Description of the task:
Please give the count of lines in the listing underneath that hold "movie", leaving out everything else.
**********
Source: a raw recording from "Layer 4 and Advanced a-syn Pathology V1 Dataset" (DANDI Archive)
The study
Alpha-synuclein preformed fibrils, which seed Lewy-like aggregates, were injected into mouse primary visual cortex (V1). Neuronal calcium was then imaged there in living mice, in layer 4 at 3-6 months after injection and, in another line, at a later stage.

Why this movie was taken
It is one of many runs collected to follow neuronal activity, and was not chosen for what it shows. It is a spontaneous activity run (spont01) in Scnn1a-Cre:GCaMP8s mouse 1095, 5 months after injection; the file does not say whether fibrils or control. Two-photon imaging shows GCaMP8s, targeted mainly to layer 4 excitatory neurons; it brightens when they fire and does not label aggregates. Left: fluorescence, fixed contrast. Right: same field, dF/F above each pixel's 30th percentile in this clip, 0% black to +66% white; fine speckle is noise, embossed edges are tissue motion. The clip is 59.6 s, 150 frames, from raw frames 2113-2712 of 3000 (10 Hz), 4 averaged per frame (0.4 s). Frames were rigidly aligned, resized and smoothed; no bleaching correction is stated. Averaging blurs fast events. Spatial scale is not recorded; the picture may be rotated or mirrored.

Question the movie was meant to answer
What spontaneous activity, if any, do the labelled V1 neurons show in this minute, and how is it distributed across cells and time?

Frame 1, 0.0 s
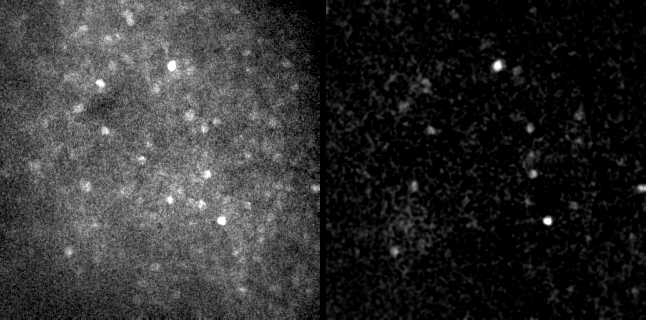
The living tissue here is mouse V1, where Scnn1a-Cre places GCaMP8s mainly in layer 4 excitatory neurons. In healthy cortex these cells receive visual thalamic input and excite one another and the layers above, while unlabelled inhibitory interneurons limit their firing. Spikes open voltage-gated calcium channels, and the calcium that enters brightens GCaMP8s until pumps and buffers clear it. Small round somata stand out from a hazy background that is probably neuropil and out-of-focus cells, and the dark patch beside one bright soma is probably a blood vessel.

The run asks how the network fires spontaneously. Synuclein aggregates could disturb synapses and excitability, but this mouse's treatment is unknown and aggregates are unlabelled, so the movie cannot test that alone.

At this moment activity is sparse. Two somata, and a third at the field's edge, are well above their own baselines, and several others are weakly raised, while most of the labelled population stays near baseline. The clip starts mid-recording, so these cells may have begun firing earlier. Other somata are bright in raw fluorescence yet show little dF/F, so their brightness probably reflects strong expression or steadily high calcium rather than a new burst. One frame cannot show whether the active cells are synchronized.

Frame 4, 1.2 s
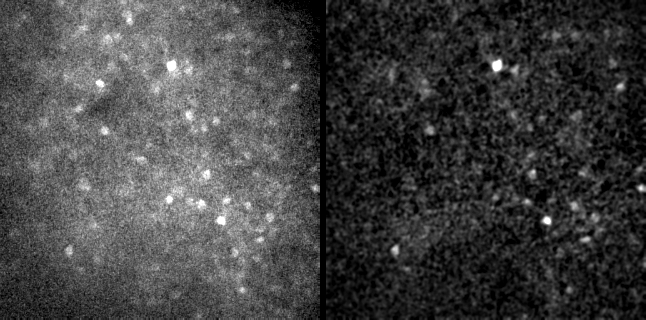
The population is becoming slightly more active, and different cells are changing on different schedules. The two strongest somata stay high throughout. Because GCaMP8s signals usually decay within about a second, they are probably still firing repeatedly rather than showing the tail of one burst, although the plateau could be partly display saturation.

Other neurons join in turn. One soma below and to the side of the lower strong cell rises by 0.4 s and stays up; a few neighbours and a separate cell near the field's edge become clear by 1.2 s. Meanwhile a mid-field soma that was weakly raised at the start fades. This staggering argues against one tightly synchronous burst.

dF/F also climbs weakly between somata, with fluorescence above the dark level rising about 10% almost evenly across the field, even over the presumed vessel, while the cells keep their positions. Shared input reaching many axons and dendrites, in and out of the plane, could produce such a rise, as spontaneous cortical activity often does, but a change in overall recording brightness could too, and would lift the faintest cells with it.

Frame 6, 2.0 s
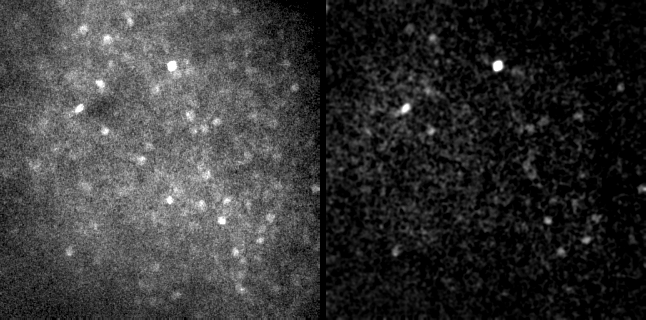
The population is handing activity from one set of neurons to another instead of building into a shared burst. A soma beside the presumed vessel, faintly raised at 1.6 s, becomes one of the strongest responders by 2.0 s. Such a jump within one or two frames fits a fresh burst of spikes. Its signal trails faintly to one side, possibly into a proximal dendrite.

Meanwhile the lower strong cell dims steadily, as do the soma near the lower edge and several in the lower cluster. Their spiking has probably slowed or stopped, letting pumps and buffers clear calcium. The upper strong cell remains at the display ceiling, so it is probably still firing.

The diffuse signal between somata, still raised at 1.6 s, falls by about 7% at 2.0 s, but the region around the newly active cell stays roughly 5% above the rest of the field. The cells have not moved, so this uneven drop suggests that neuropil input persists locally there while it wanes elsewhere.

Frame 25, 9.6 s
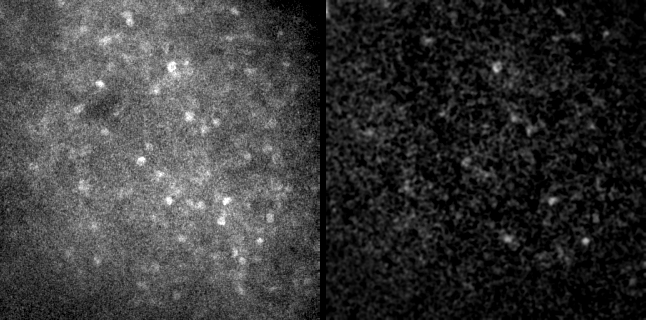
The network moves into a quieter, still asynchronous state as its strongest bursts end and weaker ones appear elsewhere. The upper strong cell stays at the display ceiling at 3.2 s but is much dimmer by 4.4 s, so its sustained firing has probably slowed sharply. It remains weakly raised afterward and recovers slightly by 9.6 s as a ring, consistent with GCaMP8s being largely excluded from the nucleus. The cell beside the presumed vessel had mostly decayed by 3.2 s, supporting a brief burst, while a neighbour across the vessel rose and then faded more slowly.

Around 8.4 s several central and lower somata are modestly raised together, and some have faded by 9.6 s. Shared input is possible, but so few cells could also overlap by chance. One lower-cluster neuron, strongest at about 5-6 s, is up again at 9.6 s, suggesting repeated firing.

Diffuse dF/F stays raised until 6.0 s without many strong somata, drops by about 10% across the whole field within one 0.4 s frame at 6.4 s, and has partly returned by 7.2 s. It may reflect subthreshold or out-of-plane input, but so even a step could also be a change in overall recording brightness.

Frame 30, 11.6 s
**********
Result below:
3